### WORK TO COMPLETE
Within the listing that follows, reproduce exactly the lines starting at the line with "Frame 109, 58.4 s" and ending at the line with "Frame 207, 68.8 s", inclusive, and only those. Pictures are dropped.

----

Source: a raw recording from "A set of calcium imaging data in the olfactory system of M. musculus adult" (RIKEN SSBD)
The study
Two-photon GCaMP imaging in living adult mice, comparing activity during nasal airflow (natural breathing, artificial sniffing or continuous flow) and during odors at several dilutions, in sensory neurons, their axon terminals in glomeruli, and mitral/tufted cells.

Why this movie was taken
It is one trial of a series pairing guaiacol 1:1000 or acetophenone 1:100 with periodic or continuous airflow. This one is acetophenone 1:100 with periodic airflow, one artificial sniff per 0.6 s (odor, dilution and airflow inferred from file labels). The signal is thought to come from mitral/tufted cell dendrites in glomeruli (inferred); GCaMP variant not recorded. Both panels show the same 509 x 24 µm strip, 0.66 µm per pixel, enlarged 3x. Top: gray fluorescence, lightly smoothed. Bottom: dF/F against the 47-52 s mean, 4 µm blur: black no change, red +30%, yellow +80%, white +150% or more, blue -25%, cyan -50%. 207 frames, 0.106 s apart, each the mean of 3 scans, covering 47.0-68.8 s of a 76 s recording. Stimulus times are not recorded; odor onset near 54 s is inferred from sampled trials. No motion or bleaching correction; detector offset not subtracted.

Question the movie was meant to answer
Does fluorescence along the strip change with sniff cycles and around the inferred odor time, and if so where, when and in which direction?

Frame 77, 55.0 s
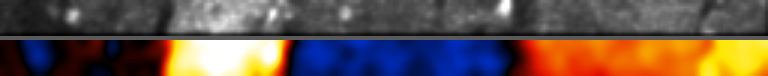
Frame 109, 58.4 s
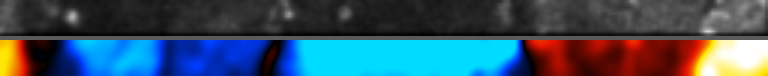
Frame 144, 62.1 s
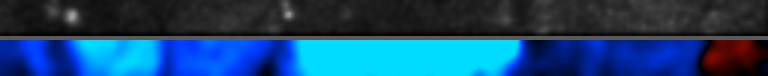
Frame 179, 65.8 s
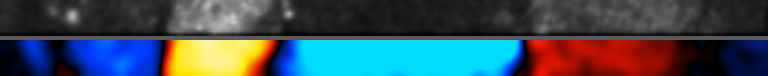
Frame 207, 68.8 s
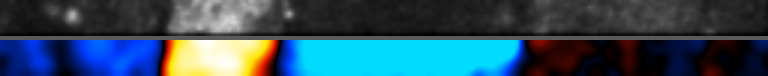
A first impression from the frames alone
A silenced glomerulus restarts seconds after the odor as sniff-locked bursts that grow, far larger than its airflow-only rhythm. Seen: the mitral/tufted tufts of the narrow glomerulus decay through their mean near 57 s. They keep sinking to about 62 s, with no obvious kink at the probable odor offset (~60.5 s). From about 63 s they fire once per sniff, with peaks growing from just below the mean to about 130%; their airflow-only modulation was about 5%. From the notes: the acetophenone trial under continuous airflow shows burst and silence but no late bursts. Inference: sensory neurons may leave adaptation or depolarization block as residual odor clears, so each puff again drives spikes. A circuit gain change or rebound is possible, but a rebound would be expected to fade. Nothing in the background predicts a response that is largest 8 s after the odor.

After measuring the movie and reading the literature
Silenced smell unit restarts, bursting with each sniff
In one recording, a small unit of a mouse's smell centre fell silent during a strong odor, restarted about two seconds after the odor apparently ended, and burst once per sniff for six seconds, growing far above its normal rhythm.

What cannot be tested comes first: there is no odor trace, no sensory-axon imaging, no replicate of this condition and nothing after 68.8 s. The cause is therefore inferred.

What is seen, in one trial: with one artificial sniff every 0.6 s, a narrow glomerulus responded strongly to acetophenone, fell below baseline by 57.3 s and sank to about half its starting fluorescence. The probable odor end is near 60.2 s. From about 62 s it fired once per sniff, with peaks climbing from -0.36 to +2.14, a rhythm about 12 times its airflow-only one and still rising slowly at the cut. Bursts occur in 1 of 6 regions and 1 of 5 movies: 0 of 3 guaiacol trials and 0 of 1 acetophenone trial with continuous flow, where the same territory shows only a slow hump. Averaging three scans per frame blurs peaks but cannot make six seconds of growth; the excerpt does hide the peak's end. Spill, motion and saturation were excluded.

Timing changed too. After acetophenone the right neighbour fired about 0.30 s and the left region about 0.39 s later in the 0.6 s cycle than with airflow alone; the left-edge region also appeared shifted, weakly. The right-edge region hardly moved and the central one stayed silent. The right neighbour did not shift in 2 of 2 guaiacol periodic trials. The last eight bursts came later by 10 ms per second, more than sampling alone gives in simulation.

My best explanation is recovery of overdriven input as acetophenone clears (about 50%). Three glomeruli fell silent in the same order in 2 of 2 acetophenone trials, and with periodic flow recovered in reverse order, the central one not within the movie. Sensitive glomeruli responding less at high concentration are published (PMC11908152). Several measurements speak against simple washout: the timing shift includes a glomerulus that was never silenced; that glomerulus dropped to about -0.5 after the continuous-flow odor; left and centre did not recover under continuous flow; and no decline was seen under periodic flow. A change of bulb inhibition is thus a serious rival (about 33%). A second odor delivery is less likely, because the best odor responders stayed quiet, but it is not excluded.

The nearest paper opened, PMC13066794, reports long-lasting odor-specific OFF activity in mouse glomeruli. What is left as new is narrow: growing sniff-locked bursts after silence, with shifted neighbours, in one trial. The likely source paper could not be opened, and its Figure 8 or S8 may show this.

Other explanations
1. Bulb circuit rebound or altered inhibition (about 33%; untested). For: timing shift in R and left; post-odor suppression of R, which had not been silenced; OFF responses in mouse glomeruli, proposed to reflect release of inhibition (PMC13066794). Against: C is silent from about 57 s, so its silence does not time the growth; no bursts in 3 of 3 guaiacol trials.
2. Recovery from adaptation with airflow alone as drive (about 8%). For: left and R regain rhythm; C regains its normal rhythm after a brief post-guaiacol silence in 2 of 2 periodic trials, without overshoot. Against: N overshoots its airflow rhythm about 12-fold.
3. Second odor delivery or valve leak from about 62 s (about 8%; delivery record absent). Against: E, L and R show no second odor response; N moves later, not earlier.
4. Artefact of recording or processing (under 1%). Each frame is the mean of 3 scans at 5.7 frames per sniff, which smears peaks and jitters timing. The simulation of this sampling does not give the latency drift, and it cannot give a six-second growth in one territory. Spill from N is absent across columns 96-160. Motion under 0.5 um, no repeated frames, no saturation in N. The 22 s excerpt hides what follows, so 'largest at 8 s' may only mean 'still growing at the cut'.

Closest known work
Nearest: PMC13066794 (passages opened). Same: mouse mitral/tufted glomeruli carry odor-specific activity for tens of seconds after odor; ON and OFF patterns anticorrelated; rebound and release of inhibition discussed. Left as new: one silenced glomerulus restarting as sniff-locked bursts that grow for 6 s, with a timing shift in neighbours under controlled airflow; not seen in the passages read.
- PMC11908152 (preprint, passages opened): sensitive mitral/tufted glomeruli often respond less at higher concentration, acetophenone among the odors. Differs: concentrations compared, not recovery after one odor.
- PMC6045664 (passages opened): sensory axons; discusses sodium channel inactivation limiting spikes at high odor. Differs: no post-odor restart in passages read.
- PMC4585128 (passages opened): 30 s odor gives peripheral habituation lasting minutes. Differs: reduced, not enlarged, responses.
- PMC4672005 (passages opened): used for the concentration-latency definition.
- PMC7378796 (passages opened): sniff-locking; cites Iwata 2017. No post-odor restart in passages read.
- PMC6175855 (passages opened): single-glomerulus optogenetic drive; no late restart in passages read.

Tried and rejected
- Motion, saturation, repeated frames, splice: rejected.
- Light spilling from N: C between 96 and 160 has essentially no late rhythm; left and R have their own phases.
- Wrong assumed sniff period: independent estimates 0.5994 (C, 2 guaiacol trials) and 0.601 (E); timing shift survives 0.597-0.601 s.
- Sampling alone as cause of latency drift: simulation rejects it; a slower rise is not rejected.
- Monotonic drift over all 12 bursts: not so; half-rise goes 158 to 119 ms while peaks are small, then to 165 ms. Only the last 8 are used.
- Disinhibition timed by C's silence: C is flat throughout growth.
- Mere return of airflow response: rejected by size.
- 'No response in continuous flow': refined to no bursts but a slow hump.
- 'All three fire late' from my first version: narrowed, because N's airflow rhythm is too weak to define a shift.
- Part of a check's output was cut off and recomputed in a check.

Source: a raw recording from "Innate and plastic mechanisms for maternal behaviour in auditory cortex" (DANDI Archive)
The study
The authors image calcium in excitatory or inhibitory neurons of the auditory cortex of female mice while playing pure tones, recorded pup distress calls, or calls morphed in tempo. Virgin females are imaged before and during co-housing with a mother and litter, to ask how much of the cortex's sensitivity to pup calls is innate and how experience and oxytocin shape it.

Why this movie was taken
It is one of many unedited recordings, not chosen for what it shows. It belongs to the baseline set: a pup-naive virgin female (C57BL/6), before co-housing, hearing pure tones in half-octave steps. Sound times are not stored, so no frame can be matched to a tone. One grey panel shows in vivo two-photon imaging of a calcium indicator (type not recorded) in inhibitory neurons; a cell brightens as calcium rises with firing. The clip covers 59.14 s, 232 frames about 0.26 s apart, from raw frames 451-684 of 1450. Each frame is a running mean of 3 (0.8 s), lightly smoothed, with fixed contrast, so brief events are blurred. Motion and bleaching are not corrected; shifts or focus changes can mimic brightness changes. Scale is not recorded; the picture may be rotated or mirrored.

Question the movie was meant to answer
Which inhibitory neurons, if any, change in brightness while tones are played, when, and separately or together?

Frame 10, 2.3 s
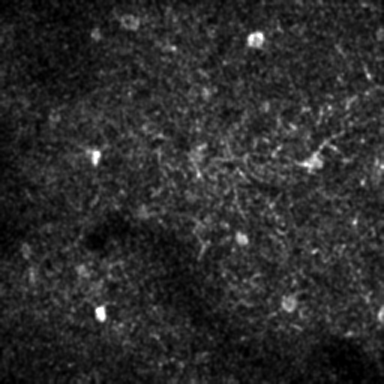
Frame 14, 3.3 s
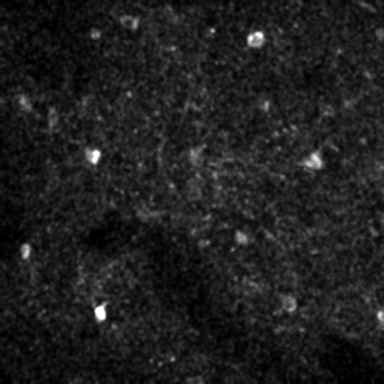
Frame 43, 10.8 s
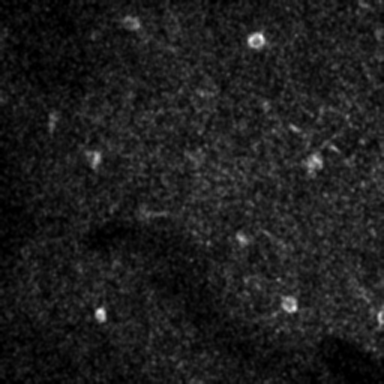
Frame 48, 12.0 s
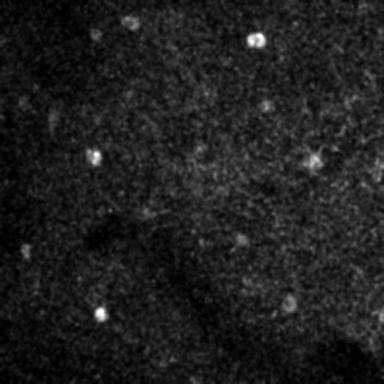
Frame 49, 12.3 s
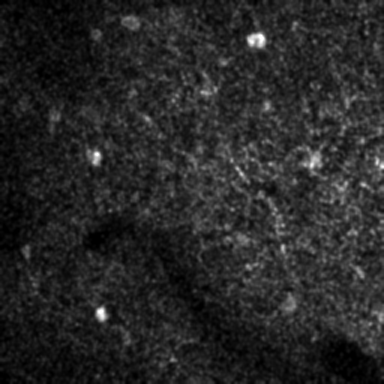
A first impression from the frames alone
Eight neuropil flares fit one 20-frame clock, with four empty slots. Seen: flares begin near 1.9, 12.2, 17.4, 32.7, 37.8, 42.9, 48.1 and 58.3 s, all within about 0.1 s of multiples of 5.12 s (20 frames). Slots near 7.1, 22.5, 27.6 and 53.2 s show no strong flare. The earlier notes report the same spacing in two other tone recordings. Inference: a timed external trigger, most simply the tones, drives the flares directly or through movement. The empty slots matter most: they could be silent trials, ineffective frequencies or levels, or trials in which the mouse did not react. That would make the flare a trial-by-trial readout even though sound times are not stored.

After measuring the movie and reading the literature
Cortex background flashes on a hidden tone clock
In a mouse hearing tones, the fine processes of inhibitory neurons flashed strongly eight times, always on a 5.1-second beat counted from the start of the recording, and skipped four beats, probably because each beat is a tone and some tones have little effect there.

Not tested, because the data were unavailable: the stimulus log, silence, behaviour and the other raw frames. The cause is therefore inferred; the rhythm is seen.

With bright cell bodies masked, inhibitory neuropil flares strongly eight times, 8 of 8 at one point of a 20-frame cycle; 4 of 12 slots are empty. Twenty frames is the best of 136 periods, 5.12 s at the recorded rate. One further peak of 0.35 dF/F at frame 217 is off the clock. Two bright somata stay nearly constant while surrounding neuropil rises 1.3- to 2.2-fold, so this is not laser or gain. Frame steps are no larger at slots than between them (p=0.58). Averaging has no 20-frame scale, and the phase follows raw frame number rather than clip frame number, so processing and excerpting did not create it.

The strongest evidence is the common phase. In 3 of 4 tone movies, from 2 of 3 mice, flares begin at raw frames divisible by 20, within about a frame; 25 of 29 peaks are on this clock. A trigger tied to scan start must set it, and tones are the obvious candidate. The exception is NV41: it heard tones, yet shows no clock, although injected flares of 0.05 dF/F would have been found. The clock is therefore not general to tone recordings. Two call movies do not show it either.

Are empty slots ineffective tones? Maps nine slots apart resemble each other more than chance (9 pairs, 3 movies, p=0.0013), the only such lag from 1 to 10. Without the empty main pair and a contaminated NV25 pair it is p=0.0002 (7 pairs); in the two movies other than main, p=0.013 (5 pairs). This fits nine half-octave tones in fixed order, 72 trials in 1450 frames (inference). Against it, flare slots alone give p=0.069 (4 pairs), NV25 alone p=0.082, and only one of main's four empty slots has its partner within the clip, also empty. Silent trials in the cycle or frequency-dependent arousal would repeat too. In rec_15980886, movement is slightly slot-locked (p=0.02).

Biologically this is ordinary. Neuropil that follows stimuli is known in visual cortex (PMC5519560), and neuropil affecting frequency maps in auditory cortex is known as contamination (PMC7269667). The source paper could not be opened and probably states the interval. What is left is practical: tone slots, and perhaps tone identity up to a label, can be recovered in some recordings without stored sound times.

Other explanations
1. Sound-triggered arousal or movement, with empty slots as trials the mouse ignored: about 15% as main cause. For: flares are broad and share structure (low-pass map correlation up to 0.96); in rec_15980886 shift steps are larger at slots than mid-slot (0.41 v 0.32 px, p=0.02). Against: no such difference in main (p=0.58) or NV25 (p=0.48); step size does not follow flare size in any of 3 movies; nine-slot repetition. Behaviour was not recorded.
2. Silent or catch trials in the cycle for the empty slots: about 15%. They would also repeat at lag 9. Against, only if both NV33 recordings share one order: position 0 mod 9 is empty in main (0.05) but largest in rec_15980886 (0.30).
3. Scanner, laser or light event: about 3%. Against: two bright somata do not scale; 4 of 12 slots are empty.
4. Spontaneous slow rhythm: under 2%. Against: common phase from file start in two mice.
5. Axial movement locked to sound: about 5%; untestable here.

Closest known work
Nearest opened: PMC5519560 (passages read). Two-photon neuropil in mouse V1 responds to gratings more reliably than somata and is spatially coherent. Same: stimulus-driven broad neuropil calcium. Differs: vision, not an inhibitory-only label, known stimulus times. Left as new: inhibitory-labelled auditory neuropil, and recovery of slot times, with probable nine-slot repetition, from recordings without stored sound times.
PMC7269667 (passages read): neuropil signal changes best frequencies and can introduce apparent tonotopic order in auditory cortex. Differs: treated as contamination.
PMC6901683 (passages read): tones 4-64 kHz at 6-10 s intervals, two-photon A1. Differs: Thy1-GCaMP6s, quarter-octave, somata.
PMC4460767 (passages read): tone tuning of A1 VIP cells; no neuropil readout in the passages read.
PMC8387235 (passages read): related maternal-behaviour study; no imaging tone timing in the passages read.
PMC9905016 (abstract only): sound-evoked activity in visual cortex predicted by small body movements; supports rival 1.
PMC6338468 (abstract only): synchronous neuropil of a striatal interneuron class.

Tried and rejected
Gain or laser artefact: rejected by two bright somata. Clip, averaging or video-coding cycle: rejected. In-plane motion: rejected as main cause in main and NV25; small slot-locked motion remains in rec_15980886. 40-frame period: weaker than 20 in all six movies. Shared tone order across mice: profiles differ, undecidable. Discarded as faulty: soma traces in a check and per-cell ratios in a check (coordinates offset by the sheet header); the main-movie motion list in a check (first slot before the clip), redone in a check.

----

### TASK SOLUTION
Frame 109, 58.4 s
Frame 144, 62.1 s
Frame 179, 65.8 s
Frame 207, 68.8 s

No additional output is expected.